The Lake Erie region, including Cleveland, is probably the biggest wildcard in the national forecast. The atmospheric setup here is fairly complex, with the region just on the edge of high pressure ridging that will help keep skies clear. I’d be cautiously optimistic.

Finally there’s Texas. The forecast overall has been poor since I’ve began tracking it for the last two weeks. (And as I live in Texas, I’ve been following it closely.) The global models with the best predictive value—the European-based ECMWF and US-based GFS—have shown consistently cloudy skies across much of the state on Monday, with a non-zero chance of rain. I do think there will be some breaks in the clouds at the time of the eclipse, perhaps in locations near Dallas or to the west of Austin, and hopefully some of the cloud cover will be thin, high clouds. But whereas the skies at night are big and bright in Texas, the solar eclipse viewing conditions might just bite.

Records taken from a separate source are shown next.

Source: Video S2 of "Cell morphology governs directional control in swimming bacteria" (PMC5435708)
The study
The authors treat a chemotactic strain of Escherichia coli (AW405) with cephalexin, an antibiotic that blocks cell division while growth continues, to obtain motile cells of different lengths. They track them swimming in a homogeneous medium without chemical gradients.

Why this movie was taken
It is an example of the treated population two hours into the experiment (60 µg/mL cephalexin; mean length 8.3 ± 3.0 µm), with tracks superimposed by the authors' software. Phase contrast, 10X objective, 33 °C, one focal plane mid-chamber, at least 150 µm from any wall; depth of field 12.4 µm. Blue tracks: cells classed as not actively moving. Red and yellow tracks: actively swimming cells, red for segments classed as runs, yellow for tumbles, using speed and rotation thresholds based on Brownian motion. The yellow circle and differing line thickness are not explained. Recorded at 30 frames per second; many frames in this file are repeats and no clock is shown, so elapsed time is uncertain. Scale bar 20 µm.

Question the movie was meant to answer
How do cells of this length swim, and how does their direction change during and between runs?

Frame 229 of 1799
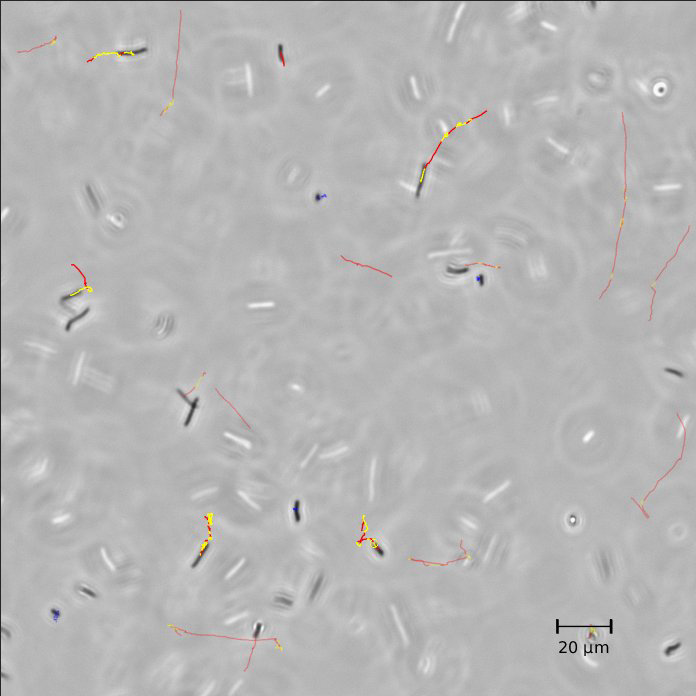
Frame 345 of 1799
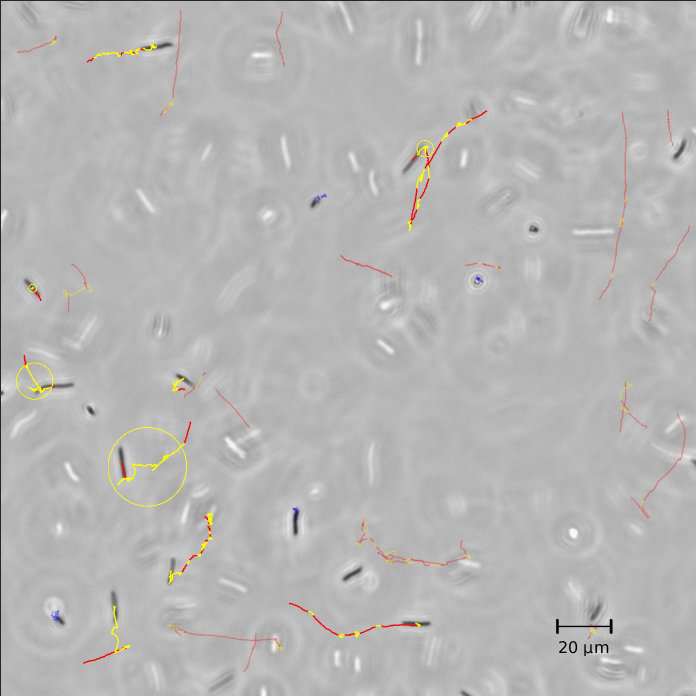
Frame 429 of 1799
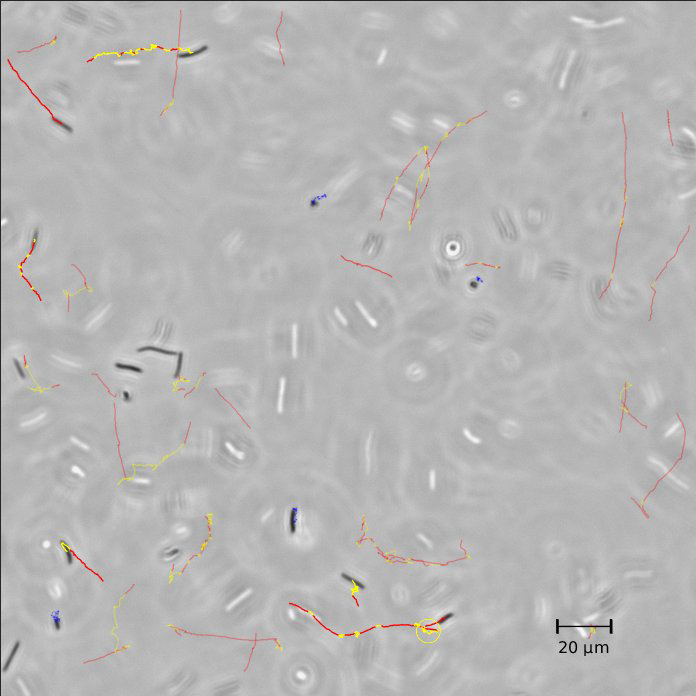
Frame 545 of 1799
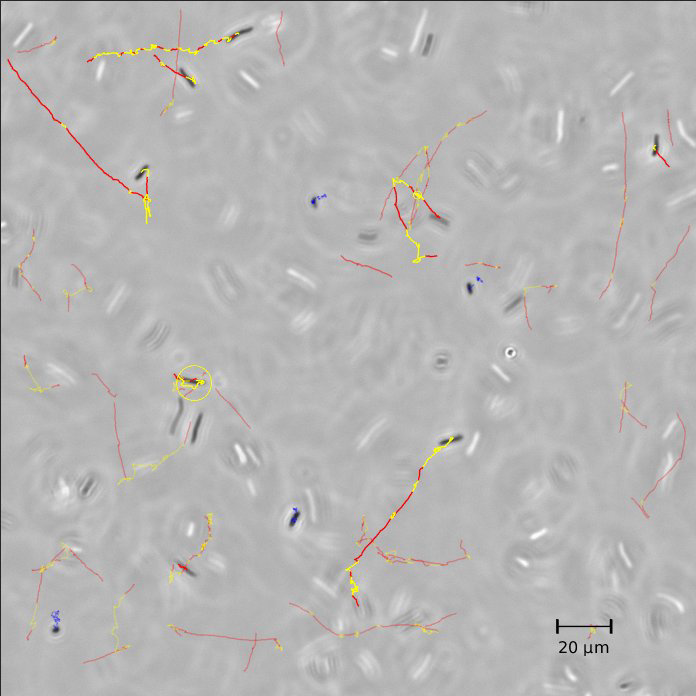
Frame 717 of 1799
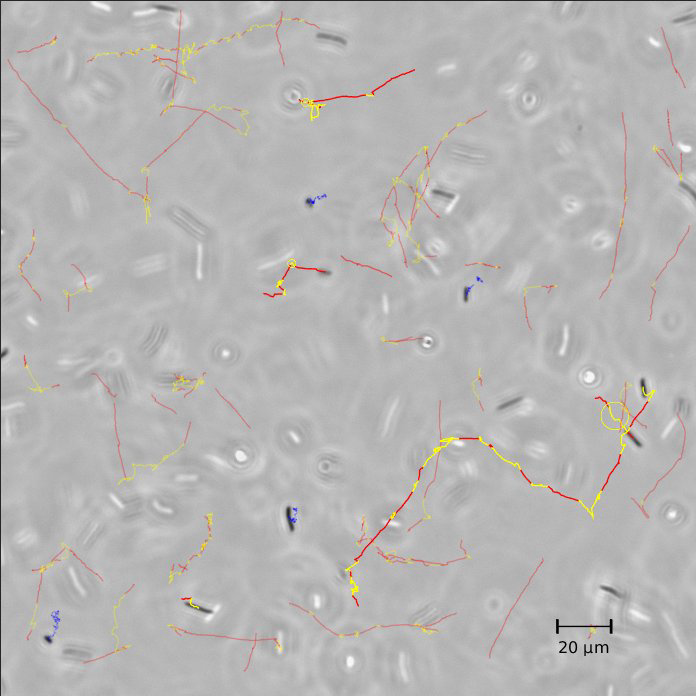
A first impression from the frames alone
Two filaments creep steadily along their own axis at similar low speed while scored mostly as tumbling. Seen: the first cell gains about 12 µm between frames 345 and 429, about 20 µm to frame 545 and about 30 µm to frame 717. The second gains about 15, 20, 12 and 25 µm over later intervals of about 84-124 frames. Taking file frames as 1/30 s, both advance at only about 4-6 µm/s for hundreds of frames, while the fastest long runner covers about 30 µm/s. The second cell's path also bends gradually in one sense over its length, with the body following. Inference: this looks less like a string of tumbles than a sustained slow swimming state, for instance few working motors, opposed flagellar groups giving small net thrust, or a bundle that never forms fully. If so, the run/tumble classification merges slow propulsion with reorientation. Persistent low thrust from few flagella could also explain it without any switching.

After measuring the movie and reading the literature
One slow, bent, rocking cell scored as tumbling
What looked like two slowly creeping bacteria is almost certainly one long, bent cell that moves forward at about 5 µm/s for 46 s while its bend flips about once a second, and the authors' software scores about 83% of that motion as tumbling.

Limits first. This is one cell. The rhythm described below passed in 1 of 21 moving long tracks here, and in the 3 h film 22 of 48 passed against 19.2 expected from shuffled data. No flagella were seen, so cause is untested.

The first reader saw two filaments creeping at a similar low speed while painted mostly yellow, the authors' colour for tumbling. The creeping is real; the two are almost certainly one. The cell leaves best focus near frame 712, moves on uncoloured, passes another cell at 880-895, and is recoloured near 904. The matching speeds are one animal measured twice.

It is about 12 µm long and moves forward at 4.9 µm/s, positive in every 3 s window, with 83-84% of scored steps yellow. Over half seconds it is uneven, from -3.6 to 13 µm/s, so runs mixed with stops are only partly excluded.

What was missed is shape. The body is an arc whose bend reverses about once a second, with sideways motion and turning in step. Non-motile cells of similar length do not do this. A rigid bent rod rolling slowly is the simplest reading; flexing cannot be excluded from one projection.

Does the roll inflate tumbling? The Methods smooth over 0.17 s because bodies are taken to rotate at 24 Hz, and a 1 Hz roll survives that. Removing that band halves over-threshold turning, from 30% to 16% of 0.2 s steps. But with matched thresholds 27% of 1 s steps still turn too fast, so roll is a part, not the whole. My rebuilt rule gives 44-46% tumbling, not 83%. Across the film yellow follows low speed, and bend adds nothing.

The idea that a short window hides slow propulsion has some support: 18% of 0.2 s steps are indistinguishable from Brownian motion, but only 2% of 1 s steps. A separate slow class is not supported; speeds are continuous. Slow, directed, mostly yellow tracks are 1 of 28 here and 16 of 47 at 3 h; the control could not be tested.

The paper already plots slower, longer-tumbling long cells and suggests partial or desynchronised flagella. Simulations predict stronger wobble in long cells. What remains new is small: one measured slow reversal, adding to one cell's tumble score. Full-rate body-angle traces of many bent and straight filaments, with labelled flagella and non-tumbling mutants, would decide it.

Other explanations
1. Ordinary runs averaged with stops (about 20%). For: speed falls to zero or below within a second; the paper describes run-and-stop in long cells. Against: all 3 s windows positive, 0.5 s speed above 10 µm/s only 2% of the time, while faster tracks average 15-22 µm/s. The refuting condition set by the first reader is only partly met.

2. Frequent real tumbling from desynchronised flagella, the paper's view (about 35% as a contributor; overlaps the main explanation). For: turning stays above matched thresholds at 1 s (27%); speed pulses. Against: forward heading kept for seconds.

3. A separate slow class, as proposed (about 7%). Against: 28 scored S2 tracks run from 2.8 to 21.9 µm/s without a clear low-speed gap. By inference, slow cells stay in view longest and are over-represented among long tracks.

4. Flexing instead of rolling (about 10%): not separable here; the cell wall is stiff (established knowledge).

5. Identity swap near 889 (about 10%).

6. Drift, noise or video artefact (<5%): checks.

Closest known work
Nearest opened, besides the source: PMC7940165 (passages only), simulations of elongated peritrichous Bacillus-like cells. Same: larger wobble in long cells (average 21° with one or two bundles, 42° in 'other' arrangements) and faster swimming with one or two bundles. Differs: simulation, no tumble scoring.

PMC5435708 (source, opened). Same: slow long cells and the same suggested causes. Differs: no roll measured.

Not opened, abstract openings only: PMC6048115, propulsion by opposed flagella, theory; PMC7326100, reversal without motor switching; PMC7522084, forward-backward swimming. Maki et al. 2000 on filamentous E. coli did not come up and could already describe this.

Left as new: a measured 1 Hz bend reversal in one real E. coli filament, and that it makes up part of the turning the scoring rule sees.

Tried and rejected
- Withdrawn: my earlier suggestion that the paper's rise in tumble time with length may be a rolling effect. Counts: 1 of 21 in S2, 22 of 48 in S3 against 19.2 by shuffling, partial correlations 0.02 and 0.15.
- Withdrawn as evidence: the drop in turning to 2% at 1 s, made with an unmatched threshold.
- Withdrawn: a torque estimate made by hand, never computed.
- S3 roll test: passes this cell as positive control at 0.2 s sampling but has a false-positive rate near 40%, so it is not informative. One S3 track (3067-3469) looks rhythmic; picked after the fact, so not counted.
- Axial speed against bend size: r = 0.03. Bend against speed in S2: rho -0.49, p 0.003; in S3 -0.16, p 0.30.
- Other slow yellow S2 cells (2.7-5.2 µm/s, 81-90% yellow): no rhythm, net/path 0.46-0.58.
- Band-passed phase advance not used; filtered noise would give the same.
- First tracker lost the cell under the overlay.
- Aliasing from about 9 or 11 Hz by 10 Hz sampling not directly excluded; slow scallops in the authors' overlay argue against it.

Some strategies for Monday

There are a lot of helpful resources online for tracking cloud cover over the weekend. One of the best hacks is to search the web for the nearest city or town, i.e. “NWS Cleveland, Ohio” and find the “forecaster discussion” section of the National Weather Service website. This will give you a credible local forecaster’s outlook on conditions. Most have been doing a great job of providing eclipse context in twice-daily discussions.

A meteorologist at the University of Oklahoma, Tomer Burg, has set up an excellent website to provide both an overview of the eclipse and a probabilistic outlook for localized conditions. Your best bets are the national blend of models forecast for average cloud cover (direct link), and a city dashboard that provides key information for more than 100 locations about precise eclipse timing and sky cover.

Good luck, Austin!

Enlarge / Good luck, Austin!

Tomer Burg

Finally, if you’re in the path of totality and are expected to have partly to mostly cloudy skies, don’t despair. There’s always a chance the forecast will change, even a few days out. There’s always a chance for a break in the clouds at the right time. There’s always a chance the clouds will be thin and high, with the disk of the Sun shining through.

And finally, if it is thickly overcast, it will still get eerily dark outside in the middle of the day. It will get noticeably colder. Animals will do nighttime things. So it will be special, but unfortunately not special.